Udacity Students on Computer Vision and Deep Learning

Here are five Udacity Self-Driving Car students that went above and beyond the project requirements by using trigonometry, color spaces, dashcams, buffers, and teaching other students.

Alright Squares; Let’s Talk Triangles

Andrew Hogan

Andrew digs way back into high school trigonometry to investigate the relationship between the multiple cameras used in the Behavioral Cloning Project. The result is a pretty awesome run:

“As the car is making a stronger turn from the center angle, it can be safely assumed that the distance between the center camera and its goal (point A) is shrinking in relation to when point A was a significant distance away from the car — when steering angle D was 0. This can easily be seen in how far away the most distant center point on the road is when the car is driving straight versus when it is in a 25 degree turn. After getting tired of manually calculating SOH CAH TOA/law of cosines and sines over and over again, I wrote a couple python scripts to chart out what the change in the angle would be given a center angle and a distance between each camera along with a distance to the goal at 0 degrees and the distance to the goal at the given angle.”

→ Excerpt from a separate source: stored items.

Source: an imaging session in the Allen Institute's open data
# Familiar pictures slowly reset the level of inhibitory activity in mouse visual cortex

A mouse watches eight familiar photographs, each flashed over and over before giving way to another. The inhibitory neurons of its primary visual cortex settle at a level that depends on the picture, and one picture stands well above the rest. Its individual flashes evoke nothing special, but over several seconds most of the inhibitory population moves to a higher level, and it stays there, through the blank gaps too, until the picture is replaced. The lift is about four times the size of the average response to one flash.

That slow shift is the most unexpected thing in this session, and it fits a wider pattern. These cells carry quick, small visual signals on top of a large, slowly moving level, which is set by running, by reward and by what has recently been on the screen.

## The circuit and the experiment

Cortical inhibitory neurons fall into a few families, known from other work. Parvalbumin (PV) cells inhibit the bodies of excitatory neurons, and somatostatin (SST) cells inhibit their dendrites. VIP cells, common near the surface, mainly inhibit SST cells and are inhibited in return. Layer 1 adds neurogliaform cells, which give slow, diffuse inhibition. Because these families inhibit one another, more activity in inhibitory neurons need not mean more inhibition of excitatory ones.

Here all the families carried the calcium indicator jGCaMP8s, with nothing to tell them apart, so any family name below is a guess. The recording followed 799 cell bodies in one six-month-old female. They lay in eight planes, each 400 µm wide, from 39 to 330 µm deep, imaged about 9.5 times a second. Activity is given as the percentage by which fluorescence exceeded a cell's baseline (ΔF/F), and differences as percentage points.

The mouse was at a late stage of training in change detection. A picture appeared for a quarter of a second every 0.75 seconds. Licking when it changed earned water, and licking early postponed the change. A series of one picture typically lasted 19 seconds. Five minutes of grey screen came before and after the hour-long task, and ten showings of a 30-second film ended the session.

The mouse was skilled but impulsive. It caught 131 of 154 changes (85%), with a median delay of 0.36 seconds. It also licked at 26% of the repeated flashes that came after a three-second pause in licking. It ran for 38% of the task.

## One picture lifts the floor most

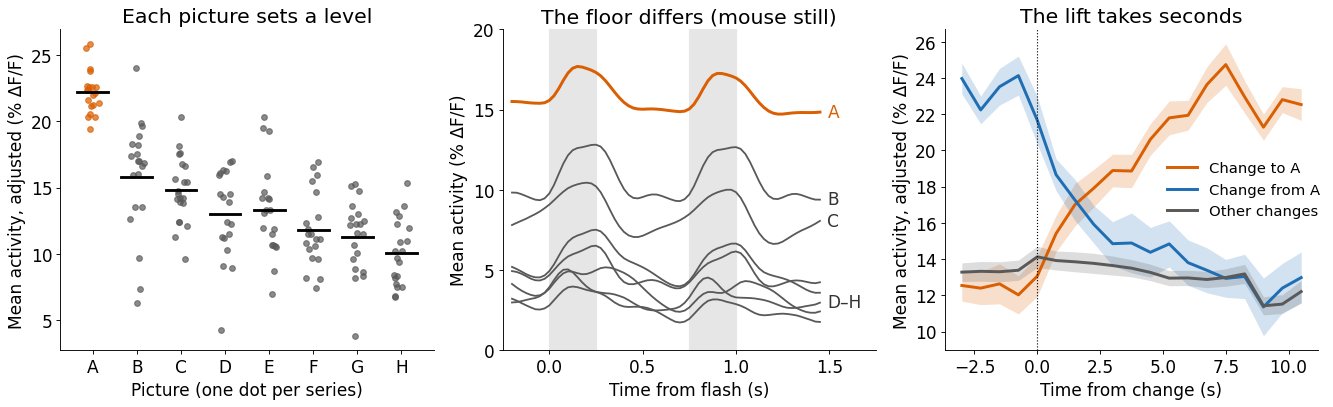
Call the leading picture A. Allowing for running, licking, reward and time in the session, the population averaged 22% during A and 10 to 16% during the other seven. All 20 series of A lay above the typical level of the rest, and none of 5,000 shuffles of the picture labels produced so high an average. On the same footing, 440 of the 799 cells (55%) were most active during A, with almost the same share in each half of the session.

A was the top of a graded range. With the mouse nearly still, the population sat at 16% during A, 11% during B, 9% during C and 3 to 6% during the remaining five. The differences among the lesser seven were themselves reliable, and similar in the two halves of the hour.

Yet the step in activity at each flash was ordinary: 2.4 points for A, and 1.8 to 3.3 for the others. Only 14% of cells gave their largest step to A, about what chance predicts. What differed was the floor from which each step began. A's excess over the others reached half its size in three to four seconds and levelled off near 10 points after six to nine seconds. It was undiminished beyond the thirtieth flash, and it drained away within about three seconds of the next change. The rise time is the least secure of these figures, because nearly every series of A began with a reward. Activity first failed to sink as it usually does after water, and only then rose.

Running does not explain the lift, and in fact hid part of it. The mouse ran less during A (3.6 against 7.7 cm/s), so with no allowance for behaviour A led only narrowly, at 18% against 10 to 16%. Nor is the lift glow from surrounding axons and dendrites, since 48% of cells still favoured A when that background was removed in full. A slow indicator piling up flash responses would predict larger steps for A, and there were none.

The grey screen offers a clue. There, the still mouse's cells averaged 10 to 12%, about their level under B. So most of the pictures seem to hold the inhibitory network below its resting level, while A releases it. Whether A takes it above rest is uncertain, because baseline fluorescence shifted over the session.

One possible mechanism uses the rivalry between SST and VIP cells. VIP cells favour weak contrast and SST cells strong contrast (Millman et al., 2020). If A is bland in the part of the scene that this patch of cortex sees, it may fail to recruit the cells that restrain the others. That is a guess, and it does not readily explain why cells that respond to each flash rose too. The pictures were not available to inspect, nor was pupil size, so A might instead alter arousal or gaze without causing running.

## Shallow cells rise before the flash, deep cells after it

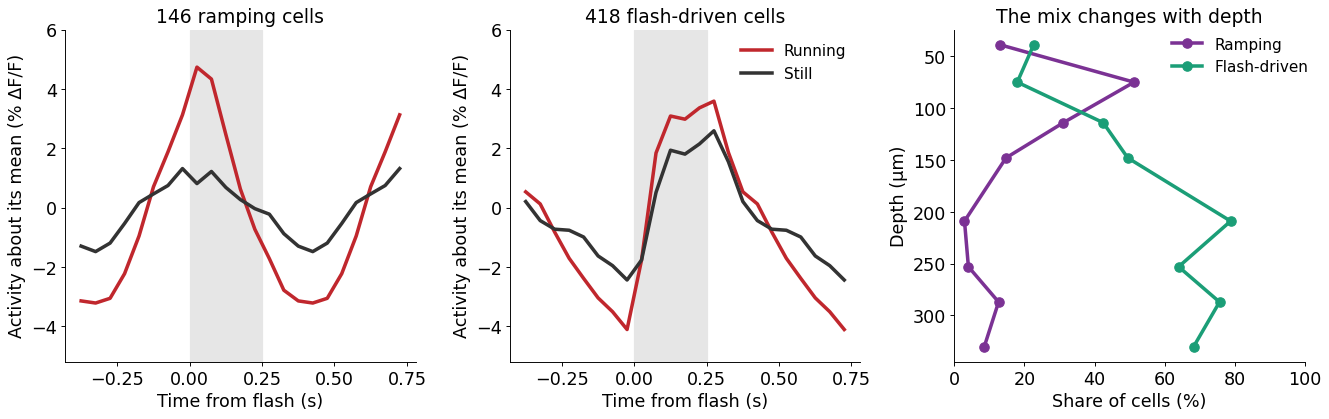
Within each flash cycle, two groups took turns. In 146 ramping cells (18%), activity climbed through the grey gap, peaked within a tenth of a second of the picture's arrival, and then fell. Random flash times yielded at most two such cells. Another 418 flash-driven cells (52%) sank through the gap and jumped within about a tenth of a second of picture onset.

Depth largely sorted them. Ramping cells made up 51% of the population at 75 µm and 31% at 114 µm, but only 7% below 200 µm, where 72% of cells were flash-driven. The shallowest plane had few of either, although its signals were also the faintest.

Running treated the groups differently. It roughly tripled the ramp, from about 2.5 to 7 points between trough and peak, and enlarged it to some degree in 92% of ramping cells. It enlarged the flash-driven response only by half, from 4.0 to 6.1 points.

VIP cells are known to ramp between familiar pictures in this task and to be suppressed when the pictures appear (Garrett et al., 2020). The ramping cells probably include many of them, while the flash-driven group is probably rich in PV and SST cells.

A ramp looks like anticipation, but recovery from inhibition would produce the same shape. One observation leans that way: ramping cells were less active during the task than on plain grey, 42% against 55 to 56% at similar running speeds. Each flash may briefly interrupt a drive supplied by the animal's state. The ramp did not simply scale with the cells' overall level, however. In the still mouse, picture A raised that level from 6% to 18% and left the ramp almost unchanged. No flashes were omitted in this session, so expectation could not be tested directly.

## A change is signalled once, even when the mouse misses it

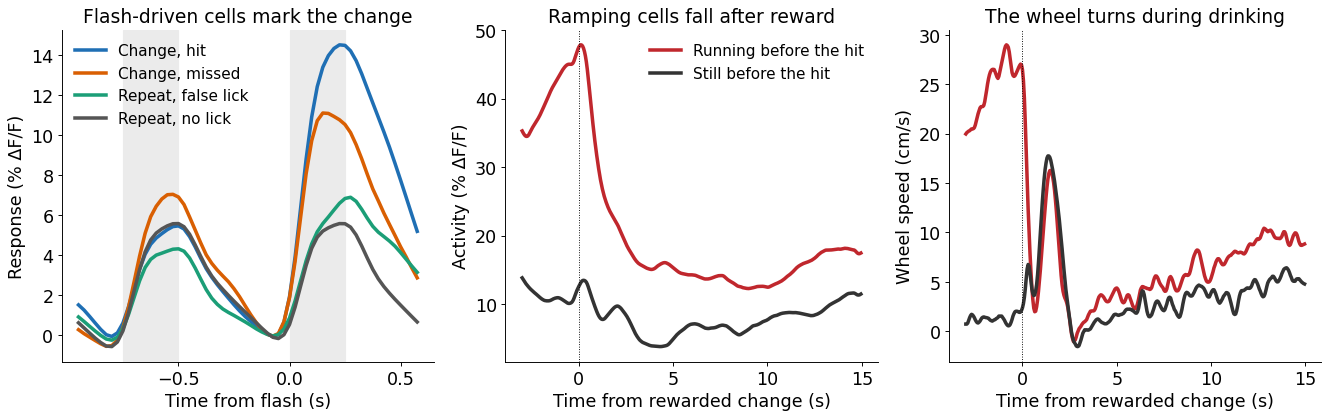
Flash-driven cells answered a new picture with a 12.9-point step, two and a half times the 5.1 points evoked by the preceding repeat. Across the whole population, 47% of cells responded reliably more to changes, and none reliably less.

Adaptation was essentially complete after one flash. Around missed changes, where drinking does not intrude, successive responses were 6.8 points before the change, 10.6 at the change and 6.4 at the next flash. Dozens more repeats brought no further decline. Nor did the hour tire the cells: responses to changes were 12.7 points in the first quarter and 13.2 in the last, and responses to repeats edged up from 4.7 to 5.3. The likely source is picture-specific adaptation in the excitatory inputs, with each new picture recruiting a rested set of them.

This signal reported the screen more than the decision. A repeat that drew a false lick evoked 5.8 points, barely above the 5.2 of an ignored repeat and far below a missed change. Hits did evoke more than misses, 13.3 against 10.6 points. But the two were indistinguishable in the first tenth of a second, so preparation to lick, or tissue movement accompanying it, may contribute to the later gap.

Eighteen of the 23 misses were changes to just two pictures, B and G. Those two evoked change responses as large as the rest (12.8 against 12.9 points), so their difficulty was not visible in this patch's summed response.

Misses also came when the inhibitory population was already most active. The mouse missed 14 of 51 changes in the top third of prior activity and 3 of 51 in the bottom third. False licks fell too, from 37% in the quietest state to 16% in the most active. The mouse was thus less ready to lick at all, perhaps from reluctance to interrupt a run. But high activity and fast running went together, and neither reliably predicted misses once the other and the picture were known.

## Reward quiets the network

Three to six seconds after a rewarded change, mean activity had fallen from 17% to 8%. It was reliably lower in 79% of cells and higher in fewer than 1%. Much of this followed from the mouse ceasing to run. Activity also fell, from 10% to 6%, on the 56 hits made from a standstill, about twice the 2-point decline seen in still spells without reward. Ramping cells stayed low for ten seconds or more, as did running.

A habit of this mouse separated movement from state. While drinking, it briefly spun the wheel to about 17 cm/s. Thirteen spontaneous bursts of the same speed and duration raised the ramping cells by 8 points. Sixty drinking bursts left them 1 point lower. Wheel movement alone was therefore not enough to drive the cells most tightly tied to running. Some deeper cells did brighten during drinking, as about a fifth of all cells did on hits from a standstill.

The fall in ramping cells contrasts with the cortex-wide activation of VIP cells by reward during initial learning of an auditory task (Szadai et al., 2022). Here the water was long familiar and expected. A plausible reading is that ramping cells follow an arousal signal, perhaps acetylcholine, that accompanies sustained running and drops during consumption. Neither that signal nor the posture behind the wheel movement was measured.

## Running excites most cells and suppresses a few, mainly on grey

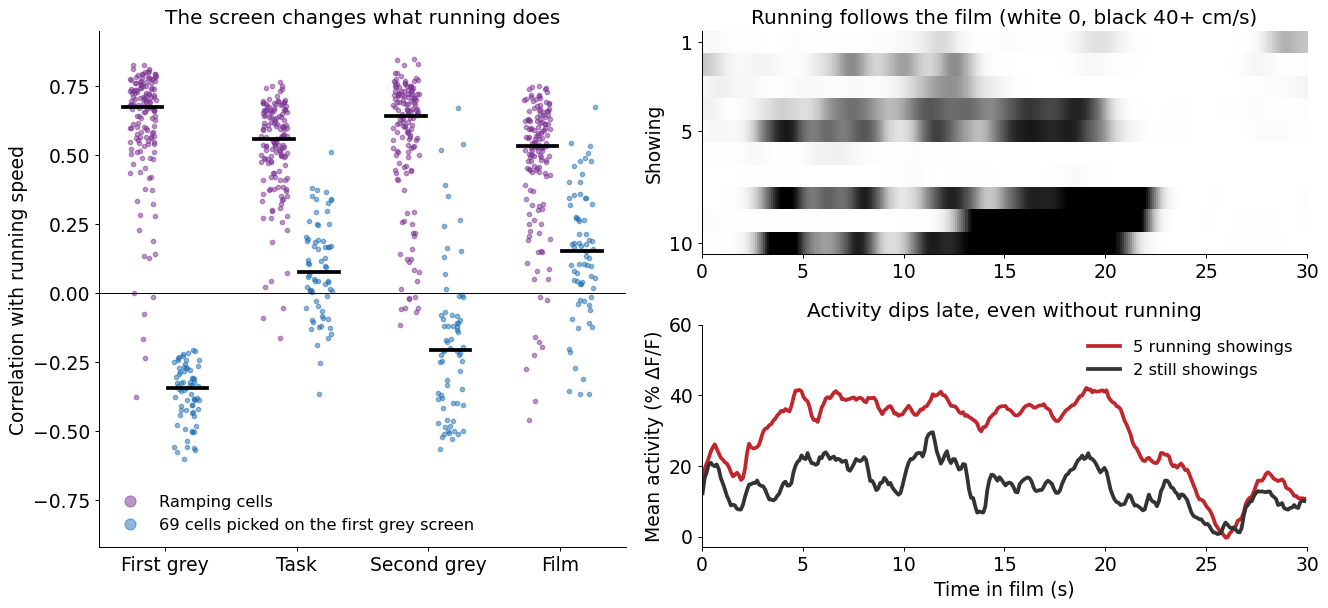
Running was the strongest measured influence on these cells. During the task, 89% rose with it and 3% fell, beyond what time-shifted running records produced. Recent wheel movement predicted 61% of the flash-to-flash variation in mean population activity on held-out series. It accounted for 43% in a typical ramping cell and 19% in a typical flash-driven cell.

On the opening grey screen, however, 69 cells became less active during running, with a median correlation to speed of −0.34. Fifty of them lay below 200 µm, and 60 were flash-driven. During the task the group's suppression vanished (+0.08). When the grey screen returned an hour later, so did the suppression (−0.21), with 57 of the 69 negative again. That return argues against both drift and a lucky choice of cells. Their apparent positive link to running during the film disappeared once the film's own time course was allowed for.

The same cells were strongly driven by the film. In the still mouse it raised them 14 points above their grey-screen level, against half a point for a typical other cell.

This is what one would expect of cells that receive both running-related inhibition and visual excitation that running amplifies. On grey only the inhibition would show, and with pictures the two would cancel. PV cells are the closer match in other work. Dipoppa et al. (2018) found that running suppressed many upper-layer PV cells on a grey screen, yet enlarged PV cells' visual responses. SST cells also depend on context, but they lose their running response in darkness and keep it on grey (Pakan et al., 2016). The size of the suppression here is uncertain, because the surrounding tissue brightened during running. Much of the dip, especially on the second grey screen, shows only once that glow is removed.

## The film moved the mouse as well as the cells

The film carried no reward, yet the mouse's running was locked to it. The animal ran for 54% of the time between seconds 3 and 21, and for under 1% between seconds 23 and 28. All five showings with sustained running ended in a stop between 20.6 and 23.0 seconds, while two with shorter runs had stopped by second 15. Randomly shifted running records lined up this well about once in a thousand tries.

The inhibitory population followed the same outline on all ten showings. It fell from 37% in the earlier stretch to 11% in the later one on the five with sustained running. On two showings when the mouse stayed still, it fell as well, from 18% to 7%, and 79% of cells took part. High activity did not require much running, either. On the very first showing the mouse moved little, yet the earlier stretch reached 39%.

The film therefore seems to reach these cells by two routes: through vision or arousal even in a still mouse, and indirectly by starting and stopping the animal. A response that repeats on every showing is not necessarily all visual. Something in the late scene may make the mouse freeze, or a loss of visual motion may remove its urge to run. The footage was not available to decide.

## Upper cells share the lift, deep cells differ

Sideways distance mattered little. Flash-to-flash fluctuations left unexplained by picture and behaviour had a correlation of 0.21 between cells within 100 µm in one plane, and 0.17 beyond 250 µm. The decline was reliable but small. Cells stacked more than 200 µm apart in depth shared less, 0.13. Functional kind could outweigh distance: two ramping cells more than 250 µm apart (0.24) were more alike than a ramping cell and a nearby flash-driven one (0.19).

Picture preferences grew steadily more varied with depth. In the top three planes, two cells' profiles across the eight pictures correlated at about 0.4 on average. In the deepest two, the figures were 0.09 and 0.04. Most of the upper cells' agreement was their shared lift under A, and across the other seven pictures it was only about 0.1 to 0.2. The share of cells most active during A fell from 60 to 68% in the upper five planes to 33% in the deepest two. The deep cells were not merely noisy, since each one's own profile repeated across separate series with a median correlation above 0.9.

The lift may thus reach the upper cells through one broad input, as long-range or modulatory axons near the surface could supply. In deep cells individual preferences dominate, perhaps inherited from particular sets of nearby excitatory neurons. Neither connection was observed here.

## How far this reaches

These are correlations from one patch of cortex in one mouse on one day, and the excitatory neurons were invisible. The focal planes drifted by less than a micrometre over the session, and at most one cell appeared to be counted in two planes. Some deep cells showed brief, mirror-image brightening and dimming around licks. That probably reflects tissue movement, and it is not treated here as a licking signal.

The ramp, the change response and the effect of running agree with earlier work. The slow, picture-dependent level most needs repeating. If it comes from local image content, another patch of the visual map should be lifted most by a different picture. If it comes from the animal's state, picture A should lift them all.

Finding Lane Lines with Colour Thresholds

Joshua Owoyemi

Joshua is a Nigerian PhD student at a Japanese university, making him a perfect example of Udacity’s goal of democratizing education. He also does a terrific job experimenting with various color spaces for isolating lane lines:

“We know that white is represented by (255,255,255) in both RGB and HSL colour space, but we have to ascertain the values for the yellow lane colour. To do this, I pulled out colour picker from the Inkscape software, just to have a visual representation.”

My Dashcam And My Lane Finding Algorithm

Chris Edwards

Chris bought a dashcam and super-imposed his lane-finding algorithm on one of his regular routes — up the 5 in San Diego:

“I found it eerily calming to safely watch a drive I do way too often. It’s like the difference between watching a horse and being dragged behind one. The video starts just after what I believe to be the most dangerous on-ramp in the world. Having survived that, we can check out the camera, my driving, and my algorithm’s ability to find lane lines.”

CarND Project 1: Lane Lines Detection — A Complete Pipeline

Kirill Danilyuk

Kirill goes way beyond the requirements in his initial lane-finding project, and builds a computer vision pipeline that can identify lanes in all sorts of conditions. In particular, he develops a nice stability heuristic:

“Lane lines stability. This is an important issue to be addressed. There are several stabilization techniques I used:

1. Buffers. My lane line objects memorize N recent states and update the buffer itself by inserting a line state from the current frame.

2. Smarter lane line state updates. If we still get noisy data after our filtering efforts, line fitting can easily go wrong. If we see that the estimated slope of the fitted line from the current frame differs too much from the buffer’s average, we need to treat this line more conservatively. For this very purpose, I created DECISION_MAT, which is a simple decision matrix on how to combine current line position and buffer’s average position.”

Teaching a car to drive with deep learning

Robin Stringer

Robin has an easy-to-follow writeup of my sequence of videos demonstrating an iterative approach to completing the Behavioral Cloning Project. Start with some basic data, normalize it, augment it, add side cameras, and keep going:

“This is the stage at which the car began to make it around the track successfully for me. The behavioral cloning project is a great lesson in the fun and value in experimentation when working with deep learning. Altering model architecture and parameters help us build an intuition of how convolutions, drop out layers and subsamples work together to make a useful model.”